With all the talk about a recession en route, should advisors be on the lookout for the inflection point?

Absolutely. We’ve had the longest postwar expansion of the economy. There’s the inverted yield curve. There’s too much stupid money sloshing around in crazy startups.

What could that inflection point be?

I thought it was going to be when Uber’s IPO went underwater, but that didn’t trigger anything. However, there’s WeWork [which just postponed its IPO]; MoviePass, a heavily ventured company, just folded. You’ll see a lot more of that. It’s going to be 1999 all over again [bust after boom]. The signs are there.

How can financial advisors use spotting an inflection point in recommending an investment to clients?

Looking at inflection points isn’t about [making] predictions. It’s more of opening your mind so you’re prepared for what unfolds. But the idea of inflection points can help inform where you put the more speculative parts of your portfolio. If you’re going to take a few risky bets, that’s where it can be really helpful because you can begin to see early evidence of certain things bubbling up.

And then what?

You want to have small investments you can exercise over time so that when the inflection point comes, it doesn’t take you by surprise because you’ve been watching it all along.

How would a financial advisor know that an inflection point critical to their own practice is about to happen?

If the average age of your client base is getting older, that’s one very strong signal. Another is that people stop looking to you for managing as much of their portfolio as they used to; for example, if you used to manage 80% of their wealth and now you’re down to 40%.

You’ve forecast that in India, traditional banking will be disappearing. What about banks in the U.S.?

A lot of traditional banking is being challenged. But disruption comes at you from the corners, from little slices that get disintermediated rather than a wholesale transformation of the entire model. It’s things like robo investing. Banking is [intent] on moving into the payment space. It’s a very rich market that a lot of new entrants have picked as a place they want to focus on.

Please discuss the notion of “get out of the building,” which you espouse in your book.
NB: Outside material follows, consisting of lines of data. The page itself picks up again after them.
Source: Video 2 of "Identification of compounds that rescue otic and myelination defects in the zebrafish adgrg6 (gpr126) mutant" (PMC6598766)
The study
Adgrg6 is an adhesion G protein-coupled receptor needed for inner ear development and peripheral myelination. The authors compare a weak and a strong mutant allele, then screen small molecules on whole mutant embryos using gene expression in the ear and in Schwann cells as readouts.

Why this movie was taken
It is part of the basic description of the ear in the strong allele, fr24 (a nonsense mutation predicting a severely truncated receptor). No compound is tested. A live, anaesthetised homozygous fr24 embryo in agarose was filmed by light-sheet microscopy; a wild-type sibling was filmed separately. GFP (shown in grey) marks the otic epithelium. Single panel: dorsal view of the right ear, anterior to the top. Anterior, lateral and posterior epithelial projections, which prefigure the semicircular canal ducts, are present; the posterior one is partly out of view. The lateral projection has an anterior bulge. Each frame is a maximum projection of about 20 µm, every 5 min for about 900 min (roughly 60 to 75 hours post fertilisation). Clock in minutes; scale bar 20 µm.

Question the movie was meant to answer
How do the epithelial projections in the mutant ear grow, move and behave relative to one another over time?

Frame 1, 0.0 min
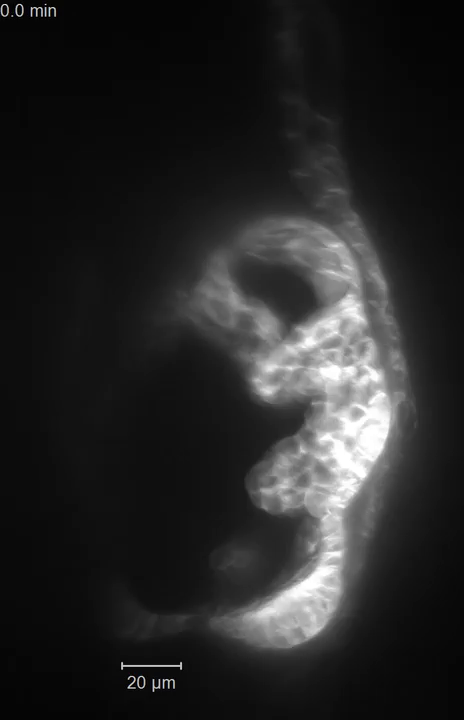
The developing inner ear is a fluid-filled epithelial sac whose walls push fingers of tissue into the lumen to build the semicircular canals. In wild-type zebrafish, matrix rich in hyaluronan fills the core of each projection and helps drive it inward. The anterior and posterior projections each meet a bulge of the lateral projection, adhere and fuse into pillars, and the lumen left around each pillar becomes a canal duct. Adgrg6 is expressed in the projections. Other work shows that in strong mutants matrix genes such as versican stay on when they should be switched off, and the projections overgrow without fusing. The movie asks how projections behave when this receptor is severely truncated.

At about 60 hpf, outgrowth in this fr24 ear is already advanced. The GFP-positive anterior projection reaches back to the anterior bulge of the lateral projection, and together with the anterior wall they enclose a pocket of lumen, probably part of the future anterior canal. The two tips abut or overlap, but a projection through about 20 µm cannot establish adhesion, let alone fusion. The lateral projection is broad and packed with outlined cells, with a second blunt lobe further back still free in the lumen. A faint knob near the posterior wall is probably part of the posterior projection.

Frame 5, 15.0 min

If you really want to understand what’s happening with your clients and the greater environment, you have to get out there where the changes are occurring. Get out of your email, get out of focusing on your desk — look at what’s actually going on. You might pick up on something. You’ll hear early what the changes are. You’re more likely to see the anomalies.

What should your attitude be, then?

What you want isn’t the right answer. What you want is the right question — seeing something and saying, “That’s funny [peculiar].” It’s a signal that your assumptions might need to be updated.

When one thing shifts, a whole bunch of other things start to shift, too. Things that you thought were true may be less and less so over time.